Pendidikan menjadi salah satu parameter Indeks Pembangunan Manusia (IPM). Indonesia harus kerja keras dalam ketertinggalan IPM dengan negara tetangga. Tahun 2009 Indonesia menempati urutan ke 111 sementara Malaysia jauh di depan Indonesia. Banyak yang harus diperbaiki pada sektor pendidikan. Pemerataan fasilitas pendidikan salah satu parameter. Masih yang harus diselesaikan, termasuk banyak gedung rusak, fasilitas kelas belum memadai, serta kurangnya ruang kelas. Di Surabaya pada tahun 2010 tercatat terdapat 103 sekolah rusak dan yang diperbaiki hanya 35 unit. Sedangkan tahun 2011  tercatat sampai saat ini terdapat 312 sekolah rusak dan yang diusulkan perbaikan hanya 55 unit. Ini baru kota Surabaya. Lebih parah lagi jika ditotal seluruh Indonesia. Disebutkan lagi pada tahun 2011 kerusakan ruang kelas di Indonesia masih mengkhawatirkan. Kerusakan ini terdiri dari ruang kelas SD yang rusak terdata 187.855 ruang dari total 895.761 ruang kelas sedangkan di SMP terdapat 39.554 ruang rusak dari 192.029 ruang kelas. Apakah fakta ini kurang membuka hati antek-antek di perlemen? Padahal jika dikonversikan 1,138 T dapat membangun sebanyak 7500 lebih RKB (ruang kelas baru) dengan asumsi sebesar 600 juta menghasilkan 4 ruang kelas baru. 
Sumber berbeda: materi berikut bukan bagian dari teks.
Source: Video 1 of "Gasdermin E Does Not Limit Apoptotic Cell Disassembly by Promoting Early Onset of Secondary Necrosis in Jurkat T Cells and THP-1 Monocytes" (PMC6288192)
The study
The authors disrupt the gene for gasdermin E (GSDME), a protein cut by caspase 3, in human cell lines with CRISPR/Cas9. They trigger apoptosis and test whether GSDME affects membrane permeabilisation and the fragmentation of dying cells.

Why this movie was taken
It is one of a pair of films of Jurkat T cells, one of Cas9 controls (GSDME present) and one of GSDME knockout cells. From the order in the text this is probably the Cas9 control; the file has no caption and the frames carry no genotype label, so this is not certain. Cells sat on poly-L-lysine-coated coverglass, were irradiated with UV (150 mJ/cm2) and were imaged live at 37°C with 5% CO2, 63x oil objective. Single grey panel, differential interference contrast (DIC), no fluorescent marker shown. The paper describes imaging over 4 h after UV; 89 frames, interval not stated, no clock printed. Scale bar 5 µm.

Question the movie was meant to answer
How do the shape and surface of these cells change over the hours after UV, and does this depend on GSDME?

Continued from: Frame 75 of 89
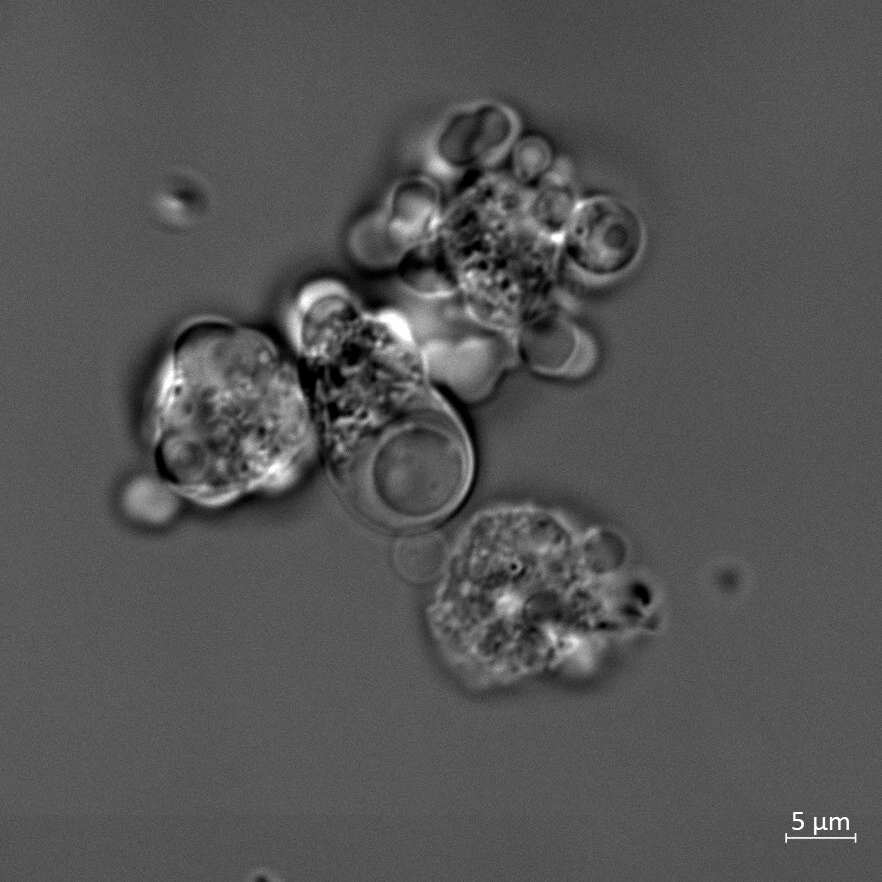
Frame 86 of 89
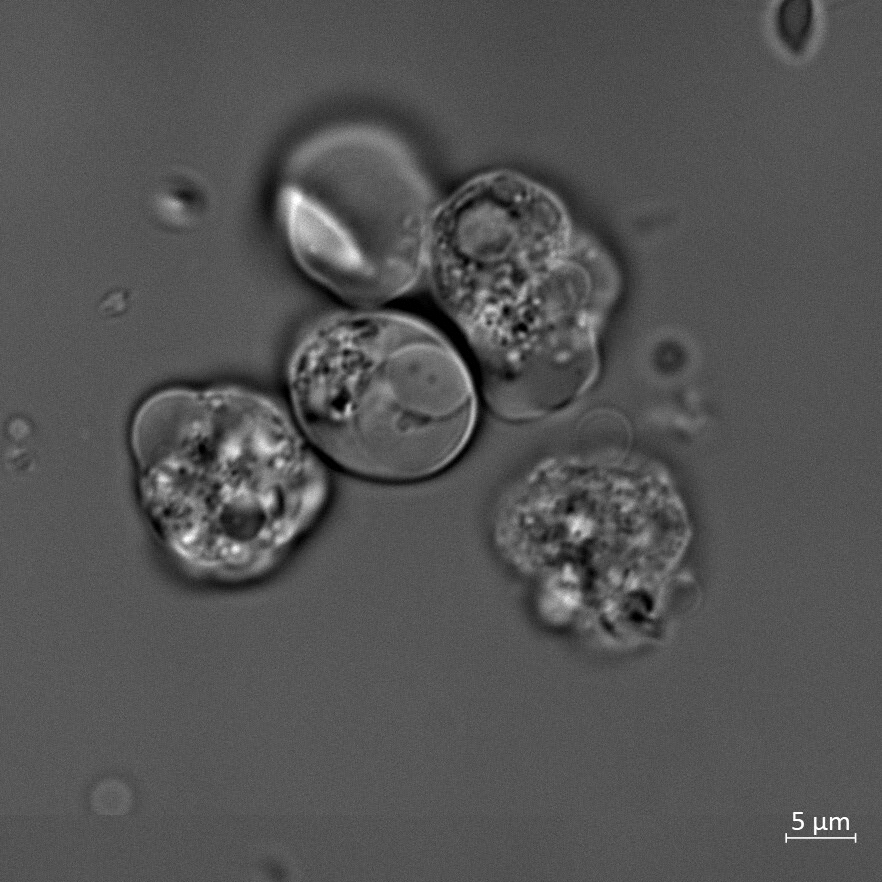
The neighbouring cells are now losing their lobes and rounding up, probably because ATP-dependent contraction is fading and membrane tension or water entry takes over. The pair's upper cell goes first: it shortens by frame 79 into a smooth ovoid, now about 13 by 12 µm. Much of this could be rounding at similar volume, so swelling is not established. Its organelles stay gathered in a cap opposite the clear compartments, even without a neck to hold them back.

The most active cell keeps many lobes through frame 82, then by frame 86 shows one smoother, granular body with broad bulges. The lobes were probably still connected and flowed back or fused, although some may have detached. A nearly organelle-free sphere beside it, 11-12 µm across, has been visible as a blurred body since frame 76 and is probably its balloon, which makes an earlier burst unlikely. A lens-shaped area in it could be an inner compartment or two overlapping lobes.

The edge cell also trades blebs for broad, shallow bulges. The isolated cell remains ragged and granular without regaining its smooth rim, further supporting rupture.

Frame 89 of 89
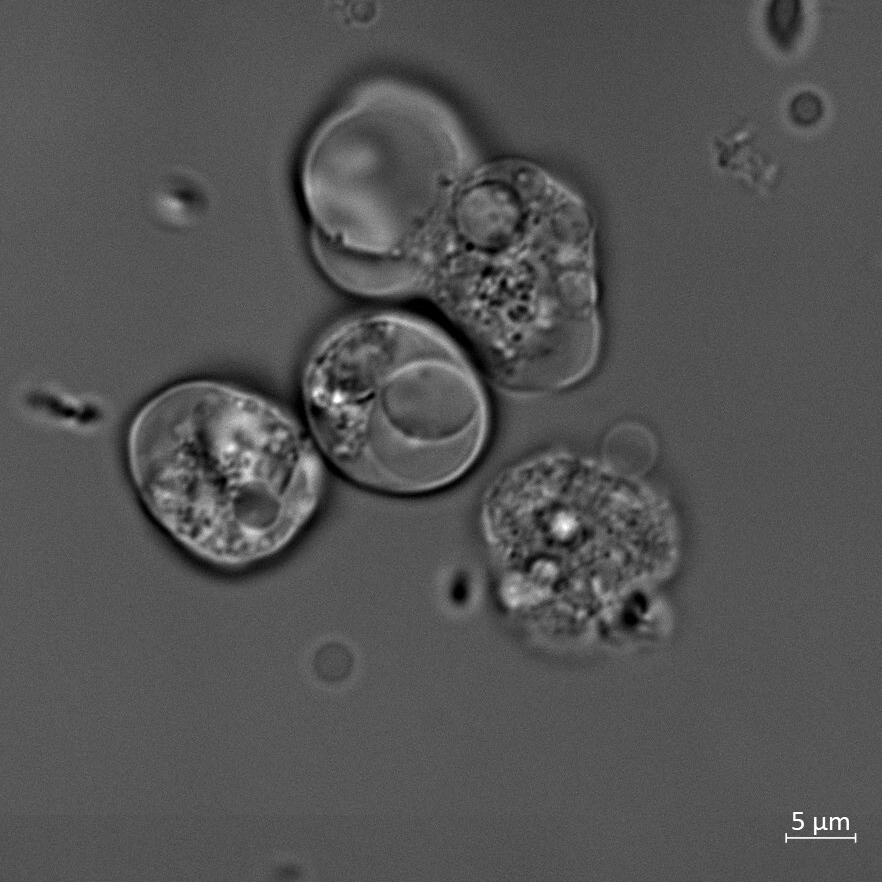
The surviving cell bodies are finishing their rounding, probably because cortical contraction is fading and membrane tension now sets their shape. The edge cell loses its shallow bulges by frame 89 but stays near 13-14 µm, so it smooths without clear swelling. The pair's upper cell becomes almost circular at about 13 µm, with organelles still capped opposite its sharply bounded inner compartment.

The most active cell's side lobes merge into a broader outline. Granular material reaches into the contact with its balloon, so the two are probably still continuous. A pale lobe now emerges beneath the balloon, so the lens-shaped area was probably two overlapping lobes rather than an enclosed structure.

The isolated cell remains ragged and granular beside a 4 µm, nearly empty vesicle, consistent with earlier rupture. The film thus shows asynchronous blebbing, ballooning and rounding, with one probable lysis. Whether GSDME drives any of this needs matched genotypes, many cells and a permeability dye.

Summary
UV-damaged Jurkat cells probably die through caspase 3, which in other work activates ROCK1-driven contraction (PMC8087448) and can cut GSDME (PMC5216131). If the film spans 4 h evenly, a frame is about 2.7 min. At frame 1 all cells are smooth-edged or spiky, with working actin. They then die asynchronously: blebbing starts in the isolated cell at frame 15 (about 40 min into the film), the pair's lower cell at 25 (about 1.1 h), the upper cell at 44 (about 2 h) and the most active cell at 52 (about 2.3 h). Each switches within a frame or two, usually after withdrawing protrusions or rounding. Contraction probably drives fluid cytoplasm into lobes, while organelles lag behind. Lobes spread, then often regather; the most active cell inflates a 10 µm balloon at frame 57. The isolated cell is round and quiet at frames 60-69, no wider than about its living size of 16 µm, then loses its smooth rim at frame 70, probably by rupture. By frames 86-89 the other recognisable bodies have smoothed and rounded, probably as contraction fades, without proven swelling.

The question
The movie answers the first half partly and the GSDME half not at all. Cells lose spikes and contract (frames 14, 43 and 51-52), bleb (15, 25, 44, 52), form changing lobes and balloons (31-34, 57-59, 69), then round up (79-89). One probably lyses: its smooth circle at frame 69 has no rim at 70, is a ragged granular mass by 73 and stays so at 89. Only four cells are followed from intact to dying, drift and rotation blur some identities, and no dye reports permeability. The genotype is only presumed to be Cas9 control. In the companion film, presumably the knockout, cells also bleb, balloon, regather and round, and the roughly ten bodies in view at its end still have smooth rims. One probable lysis here against none seen there is too few to assign to GSDME. Other studies disagree: losing GSDME favoured break-up into small bodies in one (PMC5216131) but did not change secondary necrosis in HeLa cells (PMC12697764). Smooth-rimmed cells could already be leaky.

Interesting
1. Fragmentation looks reversible. Spread lobes at frame 38 become one mass by 39-41, and the most active cell's lobes regather between 82 and 86. The companion film shows the same more clearly, with lobed cells becoming smooth and round. Cytoplasmic bridges may persist, so single time points could overcount apoptotic bodies. Fairly sure it happens, less sure for the frame 38-39 case; test with 3D membrane imaging and photobleaching of cytosolic GFP.

2. Dying cells separate organelles from clear cytoplasm. Boundaries appear in the balloon (frame 59) and the upper cell's lobe (70), and organelles are still capped at frame 89, after the neck opened. Old cortex may act as a sieve at first, but something else must hold the cap later. The separation is clear, the mechanism a guess; test with actin, mitochondrial and membrane markers, plus actin disruption after blebbing begins.

3. The isolated cell probably ruptured from a quiet, round state without marked swelling, about 55 frames after it began to bleb, while the most active cell's balloon apparently survived. Rupture may need a separate step from blebbing or ballooning, such as NINJ1, an executioner of membrane rupture in other work (PMC12401683). Time alone may not decide it: if the edge cell is the pair's lower cell, it keeps its rim 64 frames after blebbing began. Low confidence, from one cell; test with a permeability dye and volume imaging in many cells, aligned to bleb onset.

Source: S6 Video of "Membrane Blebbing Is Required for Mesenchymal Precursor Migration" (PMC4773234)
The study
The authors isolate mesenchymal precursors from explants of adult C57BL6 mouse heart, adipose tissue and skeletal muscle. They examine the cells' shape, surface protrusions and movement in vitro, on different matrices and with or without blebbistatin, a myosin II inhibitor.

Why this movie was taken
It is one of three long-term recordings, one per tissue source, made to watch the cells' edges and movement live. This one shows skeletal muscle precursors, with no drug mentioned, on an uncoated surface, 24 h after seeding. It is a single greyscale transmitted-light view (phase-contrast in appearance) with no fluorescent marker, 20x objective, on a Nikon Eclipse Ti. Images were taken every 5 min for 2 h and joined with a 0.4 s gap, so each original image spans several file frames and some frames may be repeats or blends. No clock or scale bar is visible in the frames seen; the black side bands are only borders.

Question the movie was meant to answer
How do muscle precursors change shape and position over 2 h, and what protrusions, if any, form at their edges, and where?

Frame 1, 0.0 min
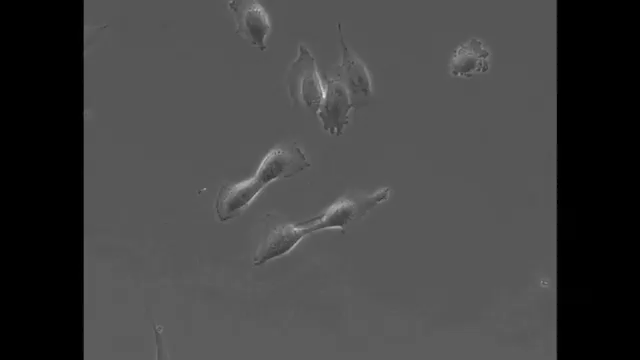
These are mesenchymal precursors from adult mouse skeletal muscle, a day after seeding on an uncoated surface and sparse enough to have free edges. Cells like these generally move by extending an edge, gripping the substrate and using actomyosin to pull the body and rear forward. The edge can be pushed out by actin polymerization, giving flat lamellipodia or thin filopodia, or by cytoplasmic pressure where membrane lifts off the cortex, giving rounded blebs. Blebbing depends on myosin II contractility, which is why the study uses blebbistatin elsewhere; this untreated recording asks which protrusions form, and where.

Most cells are already attached and polarized. Two dumbbell-shaped units each have two thick bodies joined by a narrower bridge, with thin, flattened lamellae at their outer ends. They are probably pairs of cells, either recent daughters or neighbours in contact, though a single stretched cell cannot be excluded. In the cluster above, one cell has a scalloped margin with short, blunt projections, while its neighbours taper into tails, one long and thin. A separate compact cell is ringed by rounded lobes, suggesting blebbing and weak spreading, or possibly poor health. A still frame cannot show which edges are advancing or retracting.

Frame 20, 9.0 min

Cerminan di atas merupakan awalan dari satu aspek penyebab lumpuhnya pendidikan di Indonesia. Masih banyak lagi masalah, termasuk angka putus sekolah, pemerataan dan kesejahteraan guru dan lain-lain. Sehingga bukan main-main, memang perlu membutuhkan kerja keras serta anggaran dana yang ekstra.
Rencana pembangunan menara kembar (Twin Tower) justru menjadi ancaman. Banyak masyarakat menolak rencana pembangunan istana ini. Seharusnya anggota dewan membuka hati tanpa kepentingan fraksi. Ini soal rakyat bukan parpol. Soal rakyat, wakil rakyat wajib mendengarkan aspirasi rakyat sekaligus mengedepankan kepentingan rakyat. Jika rakyat kelaparan hanya karena sesuap nasi maka wakil rakyatlah yang introspeksi. Tidak sekadar mangkring atau numpang tidur di kursi parlemen namun ini merupakan amanah. Tentunya amanah akan dipertanggungjawabkan kelak. Teringat sosok inspiratif presiden Iran Ahmadinejad dalam wawancaranya oleh TV Fox (AS) perihal kehidupan pribadinya. Sang presiden mengatakan:
“Saat anda melihat di cermin setiap pagi, apa yang anda katakan pada diri anda?”
Jawabnya: “Saya melihat orang di cermin itu dan mengatakan padanya:
“Ingat, kau tak lebih dari seorang pelayan, hari di depanmu penuh dengan tanggung jawab yang berat, yaitu melayani bangsa Iran .”
Melihat alotnya ganti pendapat di DPR semoga sosok pemimpin Ahmadinejad memberikan inspirasi. Situasi yang kurang mendukung membutuhkan akal sehat. Butuh pertimbangan yang sehat dalam mengambil kebijakan. Potret pendidikan bangsa harus segera diselamatkan. Jika DPR berhati besar dan segera meninjau ulang rencana pembangunan gedung baru demi masyarakat maka patut disebut “Dewan Perwakilan Rakyat”. Namun jika tetap kekeuh dengan pendapatnya perlu kita panggilkan gembong NII. DPR perlu cuci otak.